A common assumption in both the above problems was that the frequency of compounding was annual. That is, the interest is compounded only annually. However, this is not always the case. The frequency of compounding could be anything, most commonly being, monthly, quarterly, semi-annually, or annually. Let’s look at how our future value and present value will change if we use a different frequency of compounding.
Example 1 (With Quarterly Compounding)
In our first example, if the compounding frequency was quarterly, then how much will our investment grow to?
Step 1: Calculate the quarterly rate
Quarterly rate = 6%/4 = 1.5%
Step 2: Calculate number of compounding periods
Compounding periods = 3 years * 4 = 12 periods
Step 3: Calculate Future Value
FV = $2,000*(1.015)^12 = $2391.24
As you can see, the future value based quarterly compounding is more than future value based on annual compounding.
Note that we could also calculate the effective annual yield and then calculate future value as shown below:
EAY = (1.015)^4 – 1 = 6.13635%
FV = $2,000(1.0613635)^3 -1 = $2,391.24
Note that both the methods produce same results.

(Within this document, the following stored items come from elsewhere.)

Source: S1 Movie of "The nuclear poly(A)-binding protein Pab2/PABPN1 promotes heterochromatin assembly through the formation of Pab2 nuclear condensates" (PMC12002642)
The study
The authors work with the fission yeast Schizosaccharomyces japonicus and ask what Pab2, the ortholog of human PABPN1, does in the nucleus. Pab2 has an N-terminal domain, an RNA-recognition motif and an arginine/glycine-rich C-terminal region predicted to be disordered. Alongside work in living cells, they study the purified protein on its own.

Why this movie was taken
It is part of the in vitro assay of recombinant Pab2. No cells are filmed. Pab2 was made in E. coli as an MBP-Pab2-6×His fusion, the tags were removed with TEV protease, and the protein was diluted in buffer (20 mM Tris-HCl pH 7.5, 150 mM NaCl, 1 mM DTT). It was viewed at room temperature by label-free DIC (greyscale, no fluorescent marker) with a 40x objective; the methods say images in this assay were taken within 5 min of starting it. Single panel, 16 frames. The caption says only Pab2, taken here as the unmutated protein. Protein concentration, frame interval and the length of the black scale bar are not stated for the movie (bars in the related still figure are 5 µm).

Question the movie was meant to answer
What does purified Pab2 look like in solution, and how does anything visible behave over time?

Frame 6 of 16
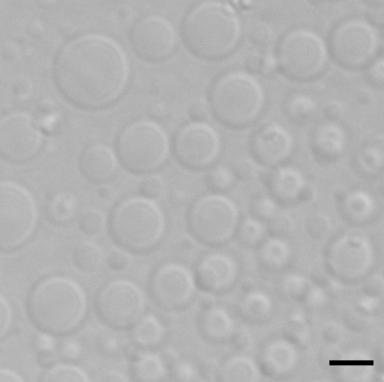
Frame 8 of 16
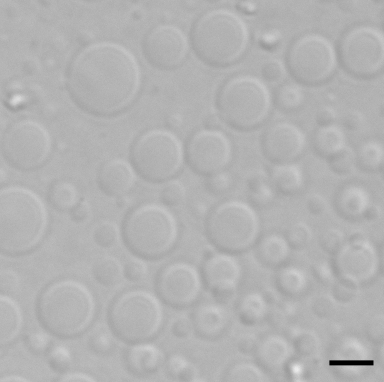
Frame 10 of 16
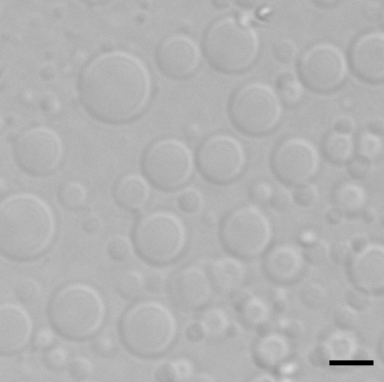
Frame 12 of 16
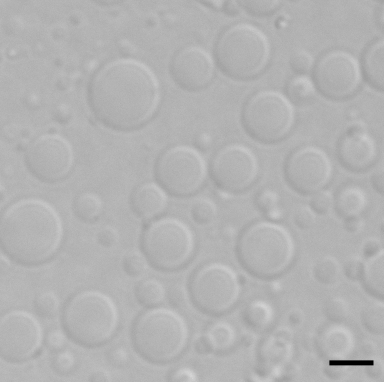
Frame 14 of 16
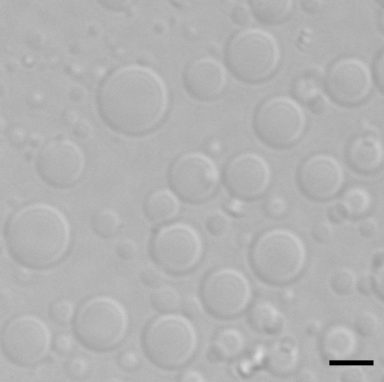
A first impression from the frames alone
Non-merging Pab2 droplets lose a similar fraction of their width, whatever their size. Seen: between mergers nearly all large droplets narrow slowly. My notes put this at about 6-10% from frame 5 to 16, and about 13% for the largest over the whole movie. Distances between several droplet centres do not shrink in step (the largest droplet and the left member of the central pair move apart), so a magnification change does not explain it. Established: Ostwald ripening should enlarge big droplets, diffusion-limited dissolution should shrink small ones proportionally faster, and a focus error would tend to change widths by a similar absolute amount. Inference: a similar fractional loss looks more like deswelling. If the droplets stayed spherical, a 10% loss of width means about 27% of volume. The Pab2 dense phase may expel water as it matures, or evaporation or lamp warming may shift the phase balance. Dewetting from glass or a shape change in depth remains possible.

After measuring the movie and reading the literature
Pab2 droplets shrink in proportion to their size
In one movie, all 14 larger drops of purified Pab2 protein that could be followed over the last five frames narrowed by a similar fraction (about 0.7% per frame) whatever their size; whether they lose water or only change shape was not tested.

What could not be tested comes first. There is one movie, no height or volume information, no protein concentration and no frame time. The one hint of densification that could be sought, a rise in rim contrast, was absent. So the narrowing is seen; its cause is not.

Purified Pab2 forms round drops that merge. Between mergers, the larger ones become narrower. In frames 12-16, when the same window can be used for all, 14 of 14 larger drops narrow, by 0.54-1.01% per frame. In merger-free stretches from frame 5 on, 13 of 13 do, at 7-10% over 11 frames. The biggest loses 13% over the movie.

The loss grows with size so that the fraction stays similar. In frames 12-16 it is a straight line through zero, and three smaller drops fall on it (17 drops, nearly threefold in radius). Equal absolute loss, or faster loss in small drops, fits worse. Not everything agrees. Over frames 7-16 one small drop hardly shrinks, and another does so only if one poor fit is left out; one overlapped drop shrinks twice as fast; one drop near the edge shows no significant loss. One fit setting and a second rim measure give weaker size laws. I therefore claim the rule for the larger drops.

Obvious artefacts are unlikely. Distances between centres keep a scale of 1.002. A known 8% rescale is recovered, and added blur changes widths by under 1%. A slight sharpening shows some focus change, but both rim rings move inward.

Proportional loss speaks against ordinary dissolution and against ripening. It does not separate drops losing solvent from drops keeping volume and growing taller. Drops slide past one another, against firm adhesion, and four fusions fall between flat discs and spheres. A widening gap between glass surfaces would even spare small drops. I put deswelling at 45% and shape change at 35%. Evaporation or re-equilibration after dilution is the simplest driver: no sealing is mentioned in the passage read, and others seal similar condensates in oil for this reason (PMC8595643). Maturation specific to Pab2 gets about 10%.

The paper reports round shape and fusion only. The nearest work, on salt-driven swelling and shrinking of bulk condensates (PMC11733949), leaves this per-drop pattern in Pab2 as the small new part. Z-stacks in a sealed, coated chamber would decide.

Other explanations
(1) Shape change at constant volume (dewetting, rounding, or drops squeezed in a gap that widens): about 35%. FOR: gives equal fractional narrowing; a widening gap would spare the smallest drops, as s1 hints. AGAINST: drops slide past each other, so are not firmly pinned; four of four fusions add as r^n with n=2.52-2.62, between discs (2) and spheres (3), uncertain because partners are out of focus.
(2) Dissolution, diffusion-limited (~1/r) or surface-limited (constant): about 7%. Worse fit in every window for the larger drops; small drops do not shrink faster.
(3) Ostwald ripening as sole cause: under 2%; the largest drop shrinks.
(4) Focus drift as sole cause: about 8%. FOR: slight sharpening is measured. AGAINST: both rings move inward, blur control under 1%, no constant part in the loss. Gaussian blur is not true DIC defocus.
(5) Magnification or resizing: about 2% (centre scale 1.002).

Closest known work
Nearest: PMC11733949 (opened in passages): bulk condensate volume falls or rises with salt, network swelling versus dissolution. Same: volume change through composition. Differs: bulk coacervates, no time course per drop, no Pab2. Left as new: a per-drop, size-independent fractional narrowing in Pab2 over one movie, cause unknown.
PMC12291466 (passages): label-free sizing of PopZ drops over time; they grow.
PMC8595643 (passages): Arg/Gly-rich peptide-RNA condensates sealed in oil to prevent evaporation and evaporation-induced flow; supports the ordinary cause.
PMC8954583 (passage): cites a dextran/PEG droplet on a substrate that shrinks as evaporation proceeds.
PMC7592044 (passages): counter-example; no visible coacervate volume change on drying, by eye.
PMC11258780 and PMC8784639: word searches inside them gave nothing relevant.

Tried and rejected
Uniform magnification. Blur as the cause. Unequal time windows as the cause of the size law (common windows, a check: law holds). Largest drop driving the law (dropped in a check: central exponent 1.14-1.39 across settings and subsets, one interval includes zero). Rim-contrast rise as evidence of densification: not found. Fusion bookkeeping for sphere versus disc: inconclusive. Position dependence of loss: none clear. Small-drop tracking: s2, s4, s8 failed; s3, s7 unreliable. The gain-2 view was saturated. Before frame 5 most drops merge or are poorly focused; only A (1.11%/frame) and G (0.74%) were rated there.

Example 2 (With Monthly Compounding)
In our second example, if the compounding frequency was monthly, how much should we invest now to reach our target of $10,000 in 5 years with an annual interest rate of 8%?
The monthly rate is 8%/12 = 0.667% and the number of compounding periods is 5*12 = 60.
PV = $10,000/(1.00667)^60 = $6710.77
As you can see, with monthly compounding we need to invest less to reach our target.